TensorImpl TensorImpl::operator+(const float &other) const {
  TENSOR_CHECK_EMPTY_RET(*this, {});
  return ops_->add(*this, other);
}

然后是 CUDA 版本的算子实现：

TensorImpl TensorOpsCUDA::add(const TensorImpl& a, const float& b) {
  return opPair<OpCudaAdd>(a, b);
}

进一步 opPair<OpCudaAdd>() 的实现中会调用 CUDA Kernel 函数：

template <typename OP>
TensorImpl TensorOpsCUDA::opPair(const TensorImpl& a, float b) const {
  auto result = TensorImpl::shape(a.shape(), a.device_);
  kPairScalarSecondOp<OP><<<getGridSize(a.elemCount_), getBlockSize()>>>(
      result.data_, a.data_, b, a.elemCount_);
  CUDA_KERNEL_CHECK();
  return result;
}

Kernel 的实现如下：

struct OpCudaAdd {
  __device__ float operator()(const float a, const float b) const {
    return a + b;
  }
};

template <typename OP>
__global__ void kPairScalarSecondOp(float* c, const float* a, const float b,
                                    const int32_t n) {
  const auto index = blockIdx.x * blockDim.x + threadIdx.x;
  const OP opFunc;
  if (index < n) {
    c[index] = opFunc(a[index], b);
  }
}

由于只是学习项目，这里还是和之前一样只支持 float 数据类型，一些特殊算子如 argmin、argmax 会在内部进行类型转换。

性能

目前共实现 CUDA Kernel 约 40个，主要包括 element-wise、reduce、index 等（矩阵乘法直接用了 cublas 的 gemm），大多只做了基础的优化，以及只实现了 Tensor 级别的 Kernel，还没有针对算子、算子融合做优化，也没有用到如 stream 并行、cuda graphs 等技术，优化的水很深，同时也需要结合实际需求来做。

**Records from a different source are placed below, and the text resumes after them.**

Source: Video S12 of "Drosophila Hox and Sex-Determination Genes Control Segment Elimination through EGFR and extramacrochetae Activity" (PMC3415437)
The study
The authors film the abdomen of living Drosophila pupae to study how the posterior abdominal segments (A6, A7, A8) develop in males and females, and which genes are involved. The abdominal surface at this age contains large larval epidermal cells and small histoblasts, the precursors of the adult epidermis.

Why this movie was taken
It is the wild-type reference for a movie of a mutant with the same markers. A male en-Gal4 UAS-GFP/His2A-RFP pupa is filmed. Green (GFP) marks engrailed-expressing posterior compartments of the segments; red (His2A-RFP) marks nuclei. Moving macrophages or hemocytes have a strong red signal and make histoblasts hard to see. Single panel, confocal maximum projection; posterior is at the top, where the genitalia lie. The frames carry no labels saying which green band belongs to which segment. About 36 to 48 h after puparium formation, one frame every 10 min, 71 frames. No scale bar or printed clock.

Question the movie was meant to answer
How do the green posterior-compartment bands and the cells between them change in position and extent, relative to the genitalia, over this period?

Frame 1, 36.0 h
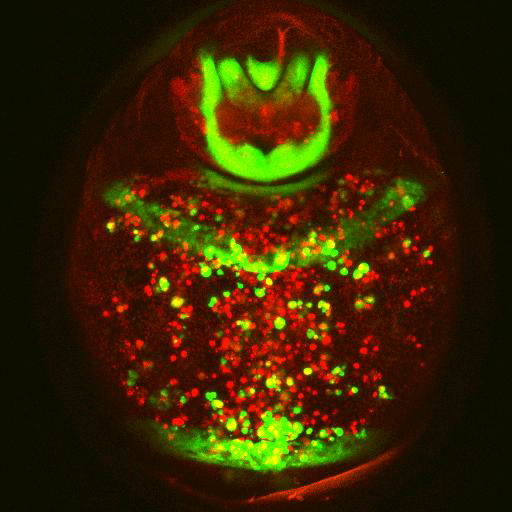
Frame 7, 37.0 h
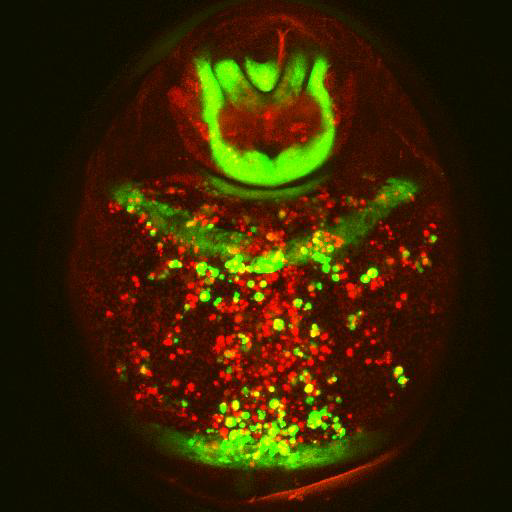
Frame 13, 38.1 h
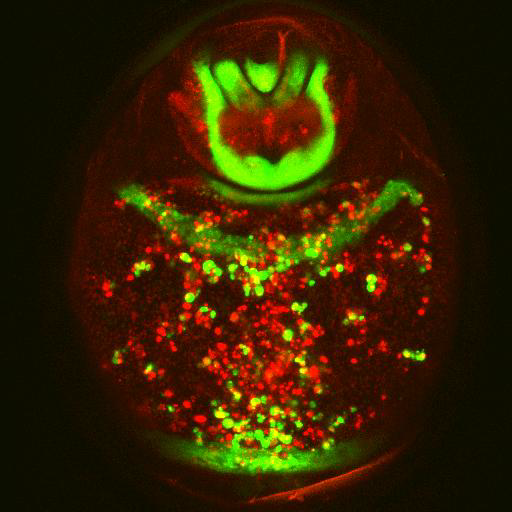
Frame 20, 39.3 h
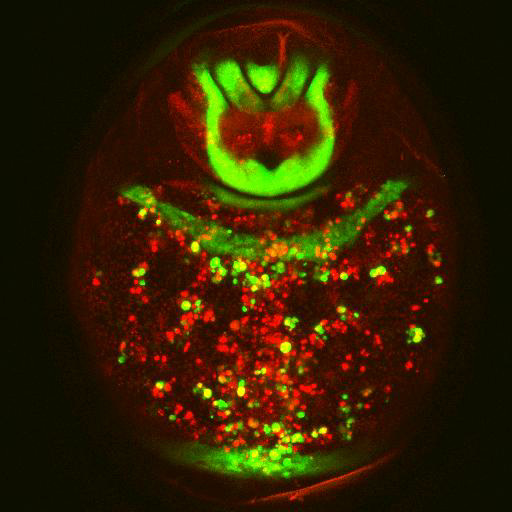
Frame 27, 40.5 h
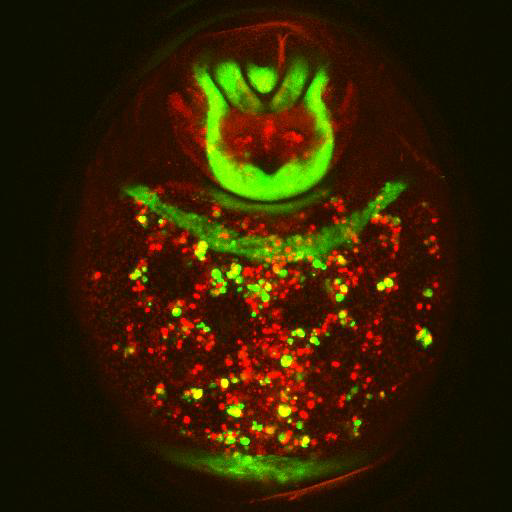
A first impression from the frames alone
The posterior A6 band halves its width and brightens while its lateral span is nearly kept. Seen: the arms slim to about half while the tips stay almost in place, and the GFP in the band becomes brighter, sharper-edged and more streaky along its length between about 39 h and 45 h. Losing width by cell loss alone would not brighten the rest. Inference: the same cells may be packing into less surface by apical constriction, rearrangement along the left-right axis, or folding of the band into an intersegmental crease, while the gap to the genitalia closes. The notes record the slimming, but not the accompanying brightening, which favours compaction. Rising GFP expression or better focus could also contribute.

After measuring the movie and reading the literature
Last male abdominal stripe thins, only partly brightens
In two of two normal male fly pupae measured, the green rear stripe of the sixth abdominal segment became about half as wide or less while the segment behind it disappeared, and it brightened in most but not all places; why it thins is not settled.

No test here can decide the mechanism: these are maximum projections without z-sections or cell outlines in the stripe, and the one available test, conservation of signal, mostly went against pure packing.

The green stripe nearest the genitalia is the posterior compartment of A6, as Figure 4I marks it. In Video S12 it narrows in 5 of 5 measured regions by 35-50%. Its lateral span is kept from frame 20 to 60; earlier it loses roughly 9% by eye. Brightening occurs in 4 of 5 regions; the left inner arm dims by 22%. Arms brighten mostly before about 42 h; only the midline follows the stated timing. A nearby unsaturated green arc shows no trend in peak, so overall gain or bleaching is not the cause.

The first reader proposed that conserved signal would favour packing and a proportional fall would favour loss. The midline keeps its signal while losing a third of its width. The other four regions lose 18-53%. For the whole band, area falls 29% and signal 24% between frames 15 and 60. The refutation is therefore largely met in the arms and not at the midline.

Narrowing repeats in the other wild-type movie, S3, so 2 of 2. Three of three usable regions there narrow and brighten, but signal falls 23-44%. In that one animal A5p does not halve; its five blocks change by about -11% to +13%.

The emc mutant (one movie) weakens any causal link with A7 loss. The paper reports that A7 extrusion is largely prevented, yet the midline halves and the arms narrow by about a third before re-widening, without brightening. A5p thins there too, perhaps by tilt. In one Fab-7 movie the A5p band facing the vanishing segments does not narrow.

In both outer arms of S12 the anterior edge moves backwards while the posterior edge changes little; the genitalia advance about 33-35 px after drift. In S5, rim cells look smaller at the end, but the size gradient is uneven and compartments are unmarked.

Seen: regional narrowing and brightening. Untested: cause. Foreshortening (about 35%) and crowding (about 30%) are about equally likely as main component, with loss of labelled tissue about 20%.

The source figures showing these movies (2B, 4I, 4J) display the thinner band; the passages read do not describe or plot it. Supplementary TIFFs were not opened. Searches found no report of it, and the nearest opened papers treat boundary mechanics. What is new is a measurement, not a mechanism.

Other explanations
1. Foreshortening or infolding of the rim, main component, about 35%. For: S5 rim recedes from about y 160 to 280 (by eye); A5p thins as it turns out of view in S12 and S13. Against: that A5p mostly dims, A6p mostly brightens. Untested: no z-stack.
2. Loss of cells or of en>GFP, main component, about 20%. For: integral falls in 4 of 5 regions; left inner arm loses 53% and dims. Against: peak rises in 4 of 5. Untested: no cell counts.
3. Rising GFP expression, or focus or gain, about 8% together. Cannot by itself explain narrowing; reference arc peak shows no trend. Expression in A6p itself untested.
4. Left-right convergent extension, about 7%. Arc length between fixed columns falls 324 to 313 px and the tips do not move apart; material sliding ventrally out of view is untested.
5. Link to A7 removal: temporal only. In emc mutant S13, where the paper says A7 extrusion is largely prevented, arms still narrow from f2 to f22 (left 20.0 to 14.0, right 19.5 to 12.5) before re-widening to 25.0 and 16.5, and the midline narrows 21 to 11 px. This speaks against A7 loss as the sole cause.

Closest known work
Nearest: PMC3415437 (source, opened, passages and Figures 2 and 4). Same movies; A7 extrusion and A6p contact with the genitalia; thinning visible in figures. What is left as new is only the measurement of A6p width and signal by region.
PMC10022687 (opened, passages): Myosin II at the forming A/P boundary of pupal abdomen; same tissue, earlier, not A6p thinning.
PMC7729853 (opened, passages): Toll-1 straightens the abdominal A/P boundary; boundary shape, not compartment width.
PMC4207640 (queried in full text, no match for my words).
PMC4682055 (abstract opening only): cell intercalation in male genitalia rotation.
Source reference 15 (de novo en) not found or read.

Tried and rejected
Cell counting across A6p in S12: macrophage nuclei dominate red.
S6 nuclear spacing: A5p nearest-neighbour distance mostly 6.3-8 px while the band widened at both sides (left 30.9 to 42.2, right 34.6 to 39.9 px, f24-f75; midline 48.2 to 49.2 px with scatter 32-49). Against facing vanishing segments being enough; but a mutant, another segment, not yet in contact.
S12 A5p: leaves view. S13 A5p: narrows before and while dimming, cannot separate tilt.
S13 genital position hit its window limit; its landmark fit failed at one frame; unused.
S3 midline merges with the adjacent arc (FWHM jump at f46) and S3 right inner arm is saturated by larval cells: unused.
S12 reference arc at f70 merges with the band: unused.
S5 watershed uncorrected, not compartment-marked: weak.

内存分配上实现了个简单的缓存池，首先所有的分配 size 都 padding 到 512 的倍数，提高缓存复用概率：

#define ALLOC_ROUND(x) (((x) + 511) & ~511)  // 512 bytes

void CachedAllocator::allocate(void** ptr, size_t size) {
  size = ALLOC_ROUND(size);
  ...
}

然后维护两个列表：allocatedList_ 和 freedList_，分配的时候先尝试从 freedList_ 中找，释放的时候不执行真正的释放，而是添加到 freedList_，详见 Allocator.cpp 中的实现，这样下来如果缓存上限比实际内存峰值更高，就只会在第一个 batch 时真正调用到系统的 malloc，当然更进一步的优化是提前分配更大块的内存，从而减少系统 malloc 的次数，以及更精细的管理策略。

简单测试了下 MNIST 的训练耗时，在 batchSize 等训练参数都一致的情况下，CUDA 版本目前和 PyTorch 的耗时差异不大，在我的 T4 开发机上每个 Epoch 6s 左右，当然目前的优化大多都只针对 demo 的 MNIST 训练，项目本身也只是为了学习一下 CUDA 相关的东西。